После смерти отца я поспрашивал прислугу, и один старик все-таки вспомнил некого Леона. Léon le juif, Леона-еврея, как все в доме его называли, от моего дедушки, который терпеть не мог евреев, до повара и горничных. «Но, – говоря словами того же старого повара, – это было очень давно, еще до того, как твои родители познакомились». Я понял, что пытаться выудить из нашего повара что-то еще – все равно что зубы рвать, и решил бросить тему: подумал, что расспрошу попозже, чтобы он не думал, что я его допрашиваю. Я спросил его о немцах, которые заняли наш дом, зная, что разговор об этих днях может снова навести нас на Леона, однако он ответил только, что немцы были de vrais gentlemen, настоящими джентльменами – оставляли щедрые чаевые и относились к моим родственникам с исключительным уважением, не то что тот старый еврей, сказал он, вспомнив, что я спрашивал его о Леоне. Повар был последним в нашем доме, кто знал Леона, но после смерти отца он ушел на пенсию и вернулся на север, где его следы затерялись.

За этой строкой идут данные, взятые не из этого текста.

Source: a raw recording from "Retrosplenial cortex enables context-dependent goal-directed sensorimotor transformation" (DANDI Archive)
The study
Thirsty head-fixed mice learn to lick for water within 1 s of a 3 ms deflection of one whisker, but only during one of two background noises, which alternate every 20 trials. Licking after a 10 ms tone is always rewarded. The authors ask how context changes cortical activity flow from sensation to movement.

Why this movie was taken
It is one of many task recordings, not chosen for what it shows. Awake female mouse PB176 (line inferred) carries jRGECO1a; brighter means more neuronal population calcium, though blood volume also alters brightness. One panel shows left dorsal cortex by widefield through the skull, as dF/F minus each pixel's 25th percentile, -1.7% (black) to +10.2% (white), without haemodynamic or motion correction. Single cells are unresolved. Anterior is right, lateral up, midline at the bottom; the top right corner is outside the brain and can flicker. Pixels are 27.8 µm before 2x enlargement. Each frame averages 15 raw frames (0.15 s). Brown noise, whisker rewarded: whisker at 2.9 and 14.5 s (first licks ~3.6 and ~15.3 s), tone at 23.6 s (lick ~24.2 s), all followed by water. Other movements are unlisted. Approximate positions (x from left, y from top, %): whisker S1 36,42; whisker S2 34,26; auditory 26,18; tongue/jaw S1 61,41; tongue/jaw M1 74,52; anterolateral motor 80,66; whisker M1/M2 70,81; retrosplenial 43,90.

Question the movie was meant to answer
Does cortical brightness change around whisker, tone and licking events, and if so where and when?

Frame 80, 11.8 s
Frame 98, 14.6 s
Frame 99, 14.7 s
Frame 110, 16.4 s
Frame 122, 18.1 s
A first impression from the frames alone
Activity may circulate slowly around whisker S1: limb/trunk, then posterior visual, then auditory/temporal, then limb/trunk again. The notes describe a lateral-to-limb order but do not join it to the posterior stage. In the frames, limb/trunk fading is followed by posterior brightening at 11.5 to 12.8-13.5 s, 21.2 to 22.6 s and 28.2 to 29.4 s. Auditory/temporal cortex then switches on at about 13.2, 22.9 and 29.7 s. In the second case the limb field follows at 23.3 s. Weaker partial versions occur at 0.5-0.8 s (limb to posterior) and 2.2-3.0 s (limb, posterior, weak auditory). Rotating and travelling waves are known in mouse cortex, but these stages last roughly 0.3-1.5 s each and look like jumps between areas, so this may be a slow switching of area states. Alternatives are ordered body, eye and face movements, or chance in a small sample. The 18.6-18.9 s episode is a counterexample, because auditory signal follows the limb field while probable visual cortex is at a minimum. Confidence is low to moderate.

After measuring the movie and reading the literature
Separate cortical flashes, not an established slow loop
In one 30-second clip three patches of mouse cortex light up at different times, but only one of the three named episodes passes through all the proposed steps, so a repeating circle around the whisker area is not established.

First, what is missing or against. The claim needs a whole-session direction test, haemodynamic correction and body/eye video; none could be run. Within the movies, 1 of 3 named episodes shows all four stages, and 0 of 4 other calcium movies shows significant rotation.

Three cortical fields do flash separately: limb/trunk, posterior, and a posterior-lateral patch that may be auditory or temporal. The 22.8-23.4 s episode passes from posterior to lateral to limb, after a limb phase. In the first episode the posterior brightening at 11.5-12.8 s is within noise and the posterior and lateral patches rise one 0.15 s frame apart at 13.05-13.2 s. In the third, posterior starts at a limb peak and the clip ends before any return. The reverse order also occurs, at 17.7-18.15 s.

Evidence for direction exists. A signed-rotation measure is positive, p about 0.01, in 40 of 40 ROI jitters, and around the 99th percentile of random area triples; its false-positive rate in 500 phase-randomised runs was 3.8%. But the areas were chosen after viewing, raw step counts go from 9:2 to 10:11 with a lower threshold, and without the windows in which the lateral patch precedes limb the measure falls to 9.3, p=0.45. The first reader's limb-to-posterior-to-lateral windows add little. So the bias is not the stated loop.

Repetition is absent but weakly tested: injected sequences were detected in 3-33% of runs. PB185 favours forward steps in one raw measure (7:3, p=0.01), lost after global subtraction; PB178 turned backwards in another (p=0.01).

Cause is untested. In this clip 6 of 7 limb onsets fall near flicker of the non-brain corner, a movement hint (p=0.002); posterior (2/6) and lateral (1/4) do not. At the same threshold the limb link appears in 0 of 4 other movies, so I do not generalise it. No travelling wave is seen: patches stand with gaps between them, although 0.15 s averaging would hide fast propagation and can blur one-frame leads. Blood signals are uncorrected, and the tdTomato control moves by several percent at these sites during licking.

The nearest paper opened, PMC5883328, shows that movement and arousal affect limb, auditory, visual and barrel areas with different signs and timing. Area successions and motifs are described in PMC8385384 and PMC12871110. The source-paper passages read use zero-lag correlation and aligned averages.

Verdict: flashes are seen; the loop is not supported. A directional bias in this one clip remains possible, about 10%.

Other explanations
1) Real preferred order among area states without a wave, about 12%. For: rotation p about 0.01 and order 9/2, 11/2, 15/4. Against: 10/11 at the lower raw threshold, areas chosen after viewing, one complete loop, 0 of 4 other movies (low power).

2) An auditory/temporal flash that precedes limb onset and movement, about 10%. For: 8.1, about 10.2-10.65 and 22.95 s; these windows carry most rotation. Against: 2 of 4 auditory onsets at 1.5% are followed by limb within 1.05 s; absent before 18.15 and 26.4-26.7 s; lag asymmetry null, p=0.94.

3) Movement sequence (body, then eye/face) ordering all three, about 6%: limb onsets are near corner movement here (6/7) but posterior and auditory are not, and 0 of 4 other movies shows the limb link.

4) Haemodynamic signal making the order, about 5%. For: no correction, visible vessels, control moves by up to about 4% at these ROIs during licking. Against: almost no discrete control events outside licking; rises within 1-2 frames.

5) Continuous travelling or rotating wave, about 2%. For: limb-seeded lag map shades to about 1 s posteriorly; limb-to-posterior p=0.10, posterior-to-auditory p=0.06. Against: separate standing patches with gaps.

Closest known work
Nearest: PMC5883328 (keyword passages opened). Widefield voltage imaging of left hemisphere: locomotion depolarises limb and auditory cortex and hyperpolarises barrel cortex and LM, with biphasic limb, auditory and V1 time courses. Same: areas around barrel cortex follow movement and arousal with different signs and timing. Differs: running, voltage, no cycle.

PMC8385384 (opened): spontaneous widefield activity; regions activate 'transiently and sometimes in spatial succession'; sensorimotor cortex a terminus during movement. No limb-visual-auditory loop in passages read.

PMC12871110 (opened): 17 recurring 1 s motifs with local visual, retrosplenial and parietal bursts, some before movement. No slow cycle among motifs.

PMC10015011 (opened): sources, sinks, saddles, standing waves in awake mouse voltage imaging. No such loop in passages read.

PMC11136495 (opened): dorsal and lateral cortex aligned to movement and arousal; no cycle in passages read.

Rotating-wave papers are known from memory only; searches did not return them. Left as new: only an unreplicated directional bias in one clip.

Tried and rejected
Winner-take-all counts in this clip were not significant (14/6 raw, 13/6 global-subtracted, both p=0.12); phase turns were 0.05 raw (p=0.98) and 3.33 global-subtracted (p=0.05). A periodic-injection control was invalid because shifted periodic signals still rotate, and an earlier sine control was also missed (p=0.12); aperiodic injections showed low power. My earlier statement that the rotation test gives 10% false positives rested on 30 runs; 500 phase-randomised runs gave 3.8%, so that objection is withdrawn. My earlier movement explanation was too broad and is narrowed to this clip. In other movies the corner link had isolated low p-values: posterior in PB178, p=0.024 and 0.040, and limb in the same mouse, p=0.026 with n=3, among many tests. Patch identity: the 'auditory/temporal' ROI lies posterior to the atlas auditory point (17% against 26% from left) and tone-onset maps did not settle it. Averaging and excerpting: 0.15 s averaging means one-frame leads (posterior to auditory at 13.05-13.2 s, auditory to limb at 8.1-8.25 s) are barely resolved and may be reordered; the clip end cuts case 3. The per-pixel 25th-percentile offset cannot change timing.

После смерти матери я решил разобрать семейный архив, но ничего об этом еврее не нашел. Я не мог понять одного: почему отец держал ноты под замком и почему он назвал меня Леоном. Что случилось с моим тезкой? Я надеялся найти дневник или школьный журнал отца. Но отец никогда не вел дневника. Среди его бумаг я, правда, нашел дипломы, и свидетельства, и бесчисленные ноты – некоторые на такой хрупкой, окислившейся бумаге, что она рассыпалась от прикосновения. Однако странно, что я никогда не видел его перелистывающим эти ноты. Бывало, услышав пианистов по радио, он критиковал их игру, говоря: «Все равно что на машинке печатает». А об одном всемирно известном пианисте он сказал: «Замечательный пианист, но плохой музыкант».

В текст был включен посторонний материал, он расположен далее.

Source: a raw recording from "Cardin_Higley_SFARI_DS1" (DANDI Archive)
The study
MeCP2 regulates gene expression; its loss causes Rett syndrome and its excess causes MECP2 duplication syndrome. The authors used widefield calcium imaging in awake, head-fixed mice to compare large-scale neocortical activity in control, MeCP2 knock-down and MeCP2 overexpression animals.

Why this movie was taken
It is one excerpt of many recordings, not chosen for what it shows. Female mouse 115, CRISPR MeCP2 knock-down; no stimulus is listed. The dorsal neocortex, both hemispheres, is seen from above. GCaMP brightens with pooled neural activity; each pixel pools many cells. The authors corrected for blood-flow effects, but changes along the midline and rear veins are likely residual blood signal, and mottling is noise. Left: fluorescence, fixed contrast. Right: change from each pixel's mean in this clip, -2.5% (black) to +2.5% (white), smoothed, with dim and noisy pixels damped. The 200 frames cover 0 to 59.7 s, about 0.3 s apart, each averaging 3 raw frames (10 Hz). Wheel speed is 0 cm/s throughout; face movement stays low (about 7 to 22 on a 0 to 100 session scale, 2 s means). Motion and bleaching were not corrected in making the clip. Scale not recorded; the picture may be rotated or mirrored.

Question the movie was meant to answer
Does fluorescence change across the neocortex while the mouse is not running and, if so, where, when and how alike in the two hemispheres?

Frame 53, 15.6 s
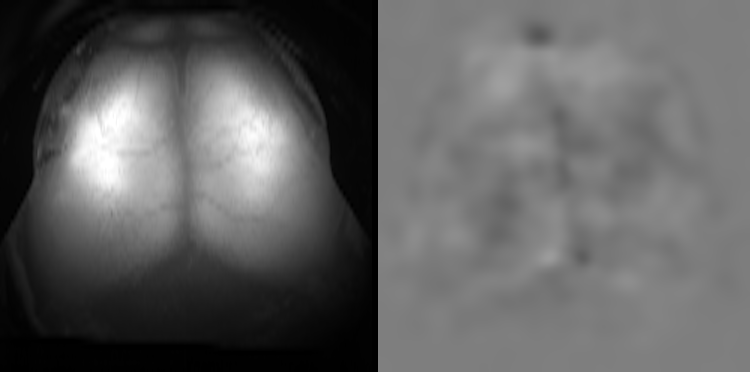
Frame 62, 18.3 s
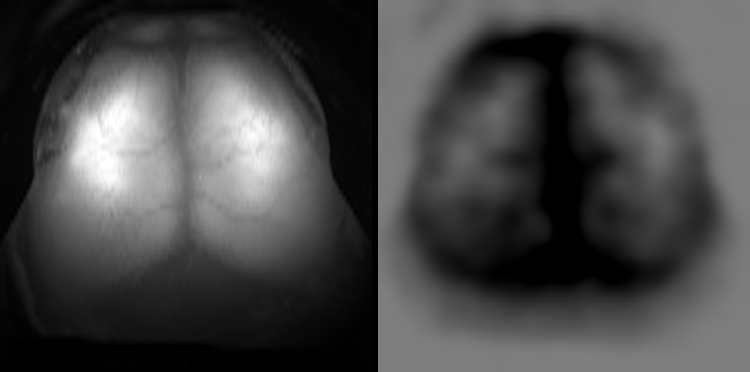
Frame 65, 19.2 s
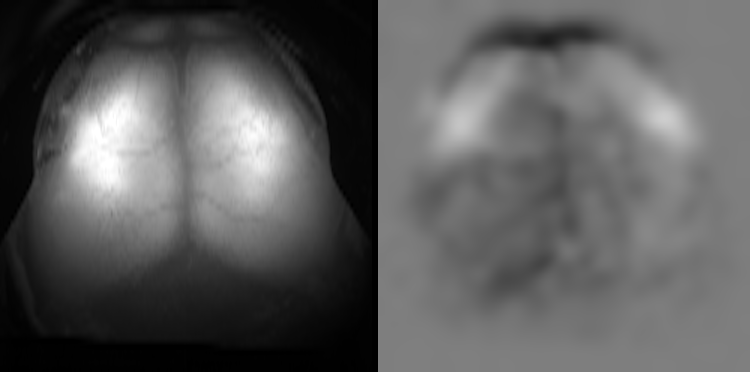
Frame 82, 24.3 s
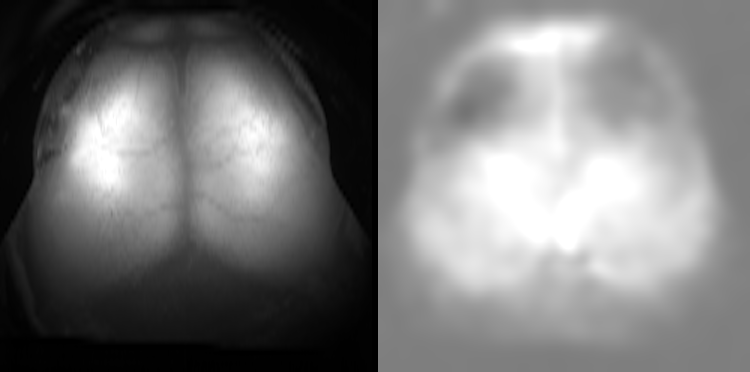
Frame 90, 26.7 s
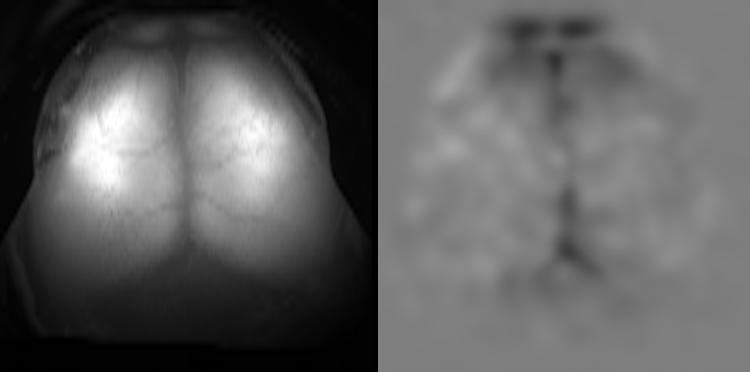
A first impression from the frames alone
A strong posterior burst leaves the anterolateral cores out, and they then dip below average as it ends. At 24.3 s central parietal and retrosplenial cortex reach the display limit, while matching anterolateral cores stay near average and show as dark islands on both sides. At 25.2-25.5 s those cores fall below average although the veins are still light, so venous darkening cannot make them dark. A paired anterolateral dip also follows the 11.4 s burst by about 1 s (12.3-12.6 s). At 46.2-46.8 s the cores dip during and after a posterior rise that is probably mostly blood. The 50.7 s rise breaks the pattern: the cores are less raised at first, then climb. Inference: rear recruitment may leave, or briefly suppress, a separate anterolateral network. Because front and rear correlate positively over the whole clip, this would be a feature of particular events and not steady opposition.

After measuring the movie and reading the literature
Rear bursts weakly recruit front; no suppression shown
In a resting mouse, three of six bursts at the back of the cortex left two matching front-side patches far dimmer than expected, but the dip that followed one of them was mostly a fall shared by the whole cortex and did not recur more often than chance.

The suppression half of the claim failed its main test. Over six posterior bursts, raw anterolateral (AL) signal 0.6-1.5 s later averages slightly above the clip mean, and about 80% of time-shifted controls are equal or lower. Four other movies, with 35 bursts, show no raw dip in that window. A calcium-insensitive channel, which the first reader named as decisive, is not available.

The contrast is real. At 24.3 s both hemispheres brighten, most strongly over medial parietal and retrosplenial territory, while paired AL cores stay near the clip mean. Unclipped dF/F gives about 2.65% posteriorly and 0.06/0.57% in the cores. AL is more than 2.8 SD below its usual relation to posterior signal at 3 of 6 bursts. Area names are inferred from position.

The cores were not silent. From 23.4 to 24.3 s they rose 1.3-1.9 points, about 0.36-0.53 of the posterior rise. AL rose against 0.9 s earlier in 5 of 6 bursts here and 36 of 41 over five clips. At 25.2 s posterior, visual, motor and AL cortex all fell by 0.6-1.2 points in one frame; AL crossed the clip mean because it started lower. 'Below average' also depends on this 60 s excerpt.

Some measurements go the other way. The 12.3 s fall, 1 of 6, is larger in AL. AL remains low through the 24.3 s burst after sinus and rear signal is removed. With global signal removed, the later mean is -0.20, borderline at 0.08. The same mouse's mostly running clip has a residual dip at 1.2-2.1 s (0.01-0.04, uncorrected), though it lacks AL sparing at the peak. Part of the peak contrast is selection, since choosing AL peaks gives the reverse gap.

Image movement looked threatening (r = -0.95), but a motionless simulation produced the same shifts. Blood is harder to dismiss: sinus and posterior signals move together, and the 46.2 s burst nearly vanishes after sinus/rear regression, although the 24.3 s contrast survives.

The best account is a shared fluctuation plus separable bilateral front and rear patterns; its cause is untested. A similar component appears in resting control 02, so nothing here ties it to MeCP2. The nearest opened paper, PMC13345138, reports opposed anterior and posterior patterns in awake mice. What remains new is a description of 3 of 6 bursts in one clip. No source paper was found.

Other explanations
1. Brief suppression of AL by, or with, posterior recruitment (about 10%). For: residual near -3 SD at 3 of 6 peaks; AL-weighted drop after 1 of 6; low AL after sinus/rear regression; borderline global-regressed dip; late residual dip in the same mouse's other clip. Against: no raw triggered dip in this clip or in 4 others at 0.6-1.5 s; AL above its earlier level after 5 of 6 bursts; falls mostly shared.

2. Residual blood signal or imperfect correction makes the islands (about 18% as main cause; it probably contributes). For: sinus correlates +0.78/+0.82 with posterior ROIs; the dim lower margin also brightens (r +0.77 with posterior); after sinus regression alone, mean AL at burst peaks is no longer raised (-0.05); at 46.2 s the posterior residual is only +0.18 after sinus/rear regression, so that burst may be largely blood. Against: the 24.3 s contrast survives that regression (posterior +0.97, AL -0.65); changes occur within 0.3-0.9 s.

3. Image movement (under 2%). Registration shift follows the contrast at r = -0.95, but a motionless simulation gives the same shift (r = 0.998). Vessel-scale shifts are at most 0.01 px; that method read a 0.3 px control as 0.11, so true vertical movement is about 0.03 px or less. A 0.05 px shift would change AL by 0.14%; translation explains 7-18% of the maps.

4. Display clipping: excluded for the islands by unclipped recomputation.

5. Excerpting and averaging. dF/F is against this clip's mean, so 'below average' depends on the 60 s excerpt and is not a true baseline. Each frame averages three raw frames, so order within 0.3 s is unknown. Smoothing blurs edges. These can create the apparent crossing below zero, but not paired islands within one frame.

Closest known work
Nearest: PMC13345138 (opened, passages read), voltage widefield imaging of awake mice. Same: within-hemisphere anticorrelation between anterior and posterior regions, mostly symmetric slow co-activation patterns, state/anti-state pairs, broadly two anticorrelated pairs. Differs: voltage, global signal removed, no burst-triggered dip test, no MeCP2 manipulation. Left as new: only a description of AL sparing in 3 of 6 bursts in one clip, with an unproved dip.

PMC5648115 (opened, passages): GCaMP6 connectivity. Same: front/rear opposition after global regression. Differs: strong form under ketamine/xylazine in the delta band, not seen awake; static connectivity, not events.

PMC11116703 (opened, passages): independent components of widefield calcium. Same: separate retrosplenial, parietal, visual, somatosensory and motor components. Differs: anaesthesia depth; retrosplenial components least common awake.

PMC5401891 (opened, passages): voltage slow-wave motifs. Differs: propagating waves, not spared AL cores.

PMC6510533 (opened, passages): bilateral ongoing fluctuations strongest near the midline. Differs: task setting, no sparing analysis.

PMC7213975 (not opened, seen): MeCP2 loss in VIP interneurons.

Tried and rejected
Motion: rejected by motionless simulation and vessel-scale registration. Clipping: rejected by left-panel dF/F. Sinus blood alone at 24.3 s: does not remove the islands. Raw post-burst dip at 0.6-1.5 s: not found in this clip (6 bursts) or 4 others (8, 9, 12, 6 bursts), checks. As positive control, the same method detects raised raw AL at the burst peak (shift fraction 0.99-1.00 in all five clips). Dips of about 0.2% could be missed. Limits: ROIs hand-placed without an atlas; shifts within one clip are not independent; comparison clips include running except control 02, cut to its stationary part.

Я понятия не имею, как он изменился, начав юридическую практику, и почему бросил карьеру музыканта. Или, говоря начистоту, я так никогда и не узнал человека, который скрывался за фасадом, выстроенным моим отцом. Я знал только юриста, но пианиста не видел; я с ним не жил и не встречался. И меня до сих пор убивает то, что я не знал этого пианиста и не разговаривал с ним. Человек, которого я знал, был его второй личностью. Подозреваю, у всех нас есть первые личности, и вторые личности, и, возможно, третьи, четвертые и пятые личности, и еще многие промежуточные варианты.